INFORMATION GIVEN: Begin

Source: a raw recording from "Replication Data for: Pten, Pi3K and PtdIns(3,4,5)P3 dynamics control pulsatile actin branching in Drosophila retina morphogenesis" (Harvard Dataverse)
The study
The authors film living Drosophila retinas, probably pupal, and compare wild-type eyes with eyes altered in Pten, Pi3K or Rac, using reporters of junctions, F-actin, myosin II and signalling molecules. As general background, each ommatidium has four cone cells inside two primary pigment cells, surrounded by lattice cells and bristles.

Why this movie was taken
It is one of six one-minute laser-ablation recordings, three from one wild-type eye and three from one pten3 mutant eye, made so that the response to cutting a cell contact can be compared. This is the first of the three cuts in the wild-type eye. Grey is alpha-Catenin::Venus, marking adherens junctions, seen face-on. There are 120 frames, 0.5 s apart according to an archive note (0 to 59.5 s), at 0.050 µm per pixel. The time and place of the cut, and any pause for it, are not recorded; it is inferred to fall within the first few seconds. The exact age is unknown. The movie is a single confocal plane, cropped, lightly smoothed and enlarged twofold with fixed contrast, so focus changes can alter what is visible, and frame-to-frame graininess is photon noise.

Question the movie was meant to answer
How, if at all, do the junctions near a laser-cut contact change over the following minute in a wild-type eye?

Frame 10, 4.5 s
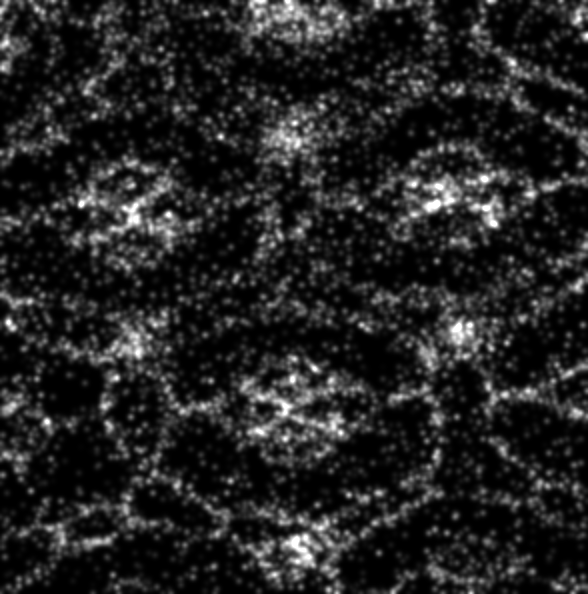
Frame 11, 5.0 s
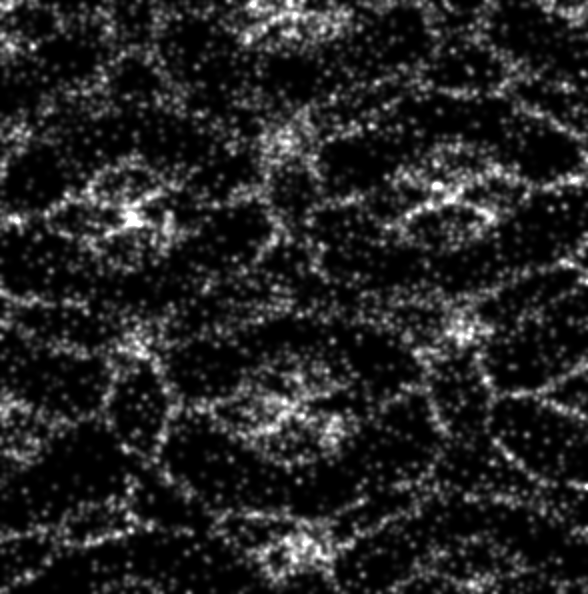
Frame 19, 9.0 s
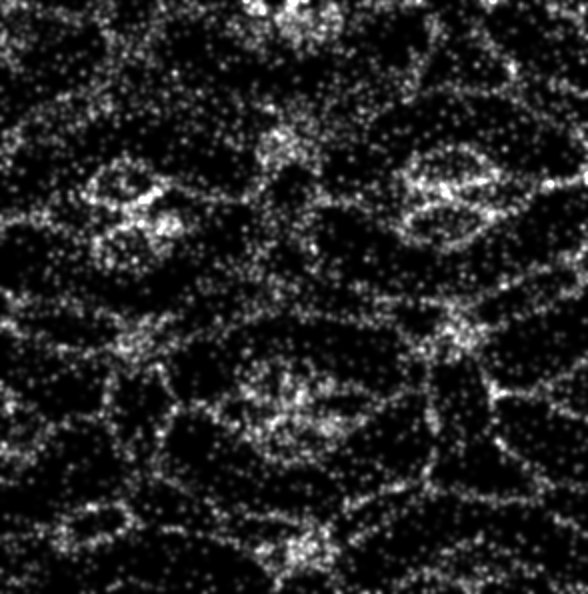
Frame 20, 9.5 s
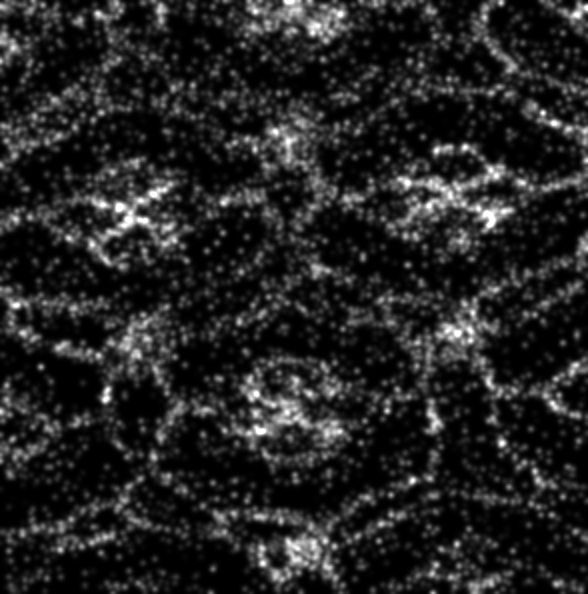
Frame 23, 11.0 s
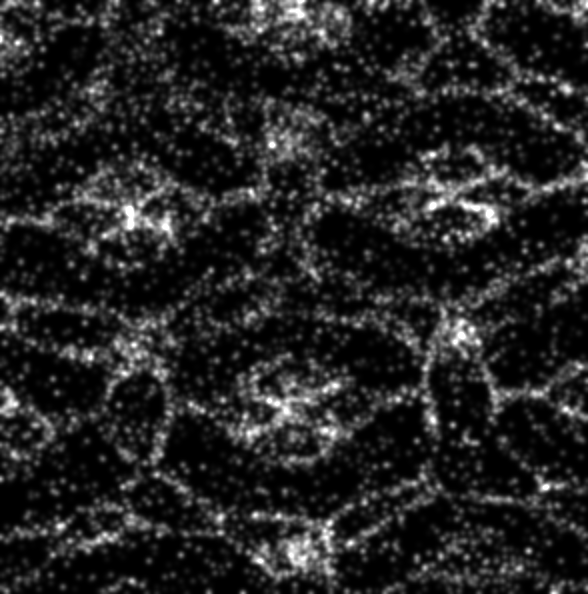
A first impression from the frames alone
The recoil has a long slow tail that a single relaxation starting from its fast beginning does not explain. Frames: the severed ends go from about 1.1-1.2 µm apart at 2 s to about 2.5 µm at 4.5 s, 3.0 at 9 s, 3.9 at 19.5 s, 4.4 at 34.5 s and 4.9 at 59.5 s. Much of the opening therefore comes well after the first burst. Knowledge: one elastic element working against one viscous drag gives a single exponential. Inference: either the junctions relax in two ways (fast elastic release, then slow cortical flow or actin turnover), or the intact neighbours keep pulling. The slow part might carry as much information about the tissue's state, including Pten/PI3K effects, as the initial speed.

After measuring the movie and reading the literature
Cut eye-cell contact opens fast, then slowly
When one contact between two cells in a living fly eye is cut by laser, the four cuts of six that opened cleanly show about a third of the opening within about one frame and the rest over tens of seconds, much as already described in the fly wing, although an unrecorded pause of about seven seconds during the cut could produce most of this shape.

First, what could not be tested: no cut time or pause is recorded, so fast mechanics cannot be separated cleanly from unseen time, and no mechanism for the slow part was imaged.

What is seen is clear. The contact between a narrow lattice cell and the triangular cell below it is intact for five frames, then its signal drops and its sides part. Width goes from about 1.25 um to 2.6 um by frame 10, 4.1 um by frame 40 and 4.8 um at the end, as the first reader measured. A single exponential starting at the cut fails in four of the six movies, all four that opened cleanly: two wild-type, two pten3; simulations for the wild-type cuts never imitate the misfit. Of the other two, one wild-type cut barely opened, and one pten3 cut opened late and gradually, against the fast-first form.

About a third of the opening is a step too fast to resolve; the rest has a constant near 20 s in three cuts and 8 s in the noisiest. But one relaxation with 4-8 s of unseen imaging fits nearly as well, and a common 7 s pause costs only one cut anything (6.6 units). The two wild-type curves still want a second timescale after the jump (12 and 17 AIC units; one WT2 band only 3.6), while both pten3 curves do not. Field drift as a clock is divided: no step in some movies, a step like a pause in others. I put a recoil that is truly not one exponential at 65%.

Could the data handling produce it? Each movie is a single plane, neither projected nor averaged in time, and my final fit does not smooth in time. Consecutive frames differ by similar amounts in all six movies, so none is duplicated. An unrecorded gap remains possible. Uncut cells are not perfectly still: widths change by up to 0.42 um/min, against late tails of 1.3-1.5 in wild type but only 0.6-0.9 in pten3, so the pten3 tails are less secure.

The nearest work I opened, in the pupal wing, reports the same failure of a single exponential and nearly the same constants, under 1 s and about 20 s (PMC10843330). An earlier fly-eye study fitted only initial speed (PMC5443664). The source paper was not available. What is left as new is the tissue. Discrete phases, a distributed power-law relaxation and active pulling are not separated, and with one eye per genotype nothing follows about Pten.

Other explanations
1) Unrecorded pause at the cut plus one relaxation (about 0.35). For: one-frame jump; best pauses 6.8, 7.4, 8.2, 3.9 s; sufficient in both pten3 cuts; field steps implying 4.2+/-1.9 s (WT1 x), 9.1+/-3.0 and 3.7+/-1.0 s (WT2), 8.2+/-4.3 s (WT3 y), 5.3+/-1.6 s (pten3-3 x). Against: 12-17 AIC misfit in WT cuts; zero or opposite-sign steps in pten3-1, pten3-2, WT3 x and WT1 y. The drift clock is not decisive: drift is unsteady before the cut and in some movies includes recoil.
2) Distributed relaxation in a frictional cell network (power law or stretched exponential) rather than two phases: not excluded. Power law (exponent 0.25-0.29) beats the double exponential in WT2 (-218 vs -210), nearly equals it in pten3-1 (-79 vs -82), loses in WT1 (-270 vs -289) and pten3-3 (-5 vs -52).
3) Active pulling or actin turnover: untestable here (no myosin or actin channel, no inhibitor).
4) Drift, focus or bleaching: uncut widths change by up to 0.42 um/min, so part of the tail, especially in pten3, may be background change; they cannot supply the WT tail of 1.3-1.5 um/min. Mean intensity falls about 5% in WT1 but about 11% in pten3-1.
5) Geometry: width is taken at fixed rows, not between exact vertices, so wall straightening contributes and fractions are approximate.

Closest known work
PMC10843330 (opened), pupal wing, eLife 2023, is the nearest. Same: a single exponential cannot account for displacement after ablation; fast (<1 s) plus slow (about 20 s) double exponential, two Kelvin-Voigt elements in series; the slow part accounts for most of the time course; core PCP genotype changes only the fast part. Differs: wing, 3-4 cells cut in a line, 0.09 s frames, stated 0.67 s shooting time. Left as new: only the tissue (retina, single lattice contacts).
PMC5443664 (opened): Drosophila eye contact ablation, opening distance over time. Differs: linear fit to the first 10 points for initial speed; cone and primary pigment cell contacts; no slow-phase passage among those read.
PMC10366990 (opened with search words only): recoil protocol; no match for 'exponential', 'pause' or 'delay'.
PMC4775222 (not opened): ablation in embryo axis elongation, about interface tension.

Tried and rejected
Ridge tracking blurs the first frames and gave apparent fast constants of 0.8-3 s; replaced by a direct fit without temporal smoothing. The first version of that fit fell into wrong minima (WT1 '1' and '1J'; WT2 '1L' and 'P'); discarded and refitted with bounds. Per-frame two-line fits were too noisy, with WT2 locking on to the faint central remnant. pten3-2 tracking failed on that remnant. Patch drift errored and was redone. Field drift as a clock for the pause gave mixed results. Missing pten3 and late-tail controls were added; the two pten3 'cone group' pairs there locked on to one line (width 0.1 um) and are not used. The sites of earlier cuts still shift (WT2 old site +0.63 um/min, WT3 old site +0.52), unexplained. Cannot be run: a recorded cut time, faster imaging, Rho-kinase inhibition.

INFORMATION GIVEN: End

PROBLEM: Report all lines in the listing above that contain the word "minute".

EXERCISE RESULT:
It is one of six one-minute laser-ablation recordings, three from one wild-type eye and three from one pten3 mutant eye, made so that the response to cutting a cell contact can be compared. This is the first of the three cuts in the wild-type eye. Grey is alpha-Catenin::Venus, marking adherens junctions, seen face-on. There are 120 frames, 0.5 s apart according to an archive note (0 to 59.5 s), at 0.050 µm per pixel. The time and place of the cut, and any pause for it, are not recorded; it is inferred to fall within the first few seconds. The exact age is unknown. The movie is a single confocal plane, cropped, lightly smoothed and enlarged twofold with fixed contrast, so focus changes can alter what is visible, and frame-to-frame graininess is photon noise.
How, if at all, do the junctions near a laser-cut contact change over the following minute in a wild-type eye?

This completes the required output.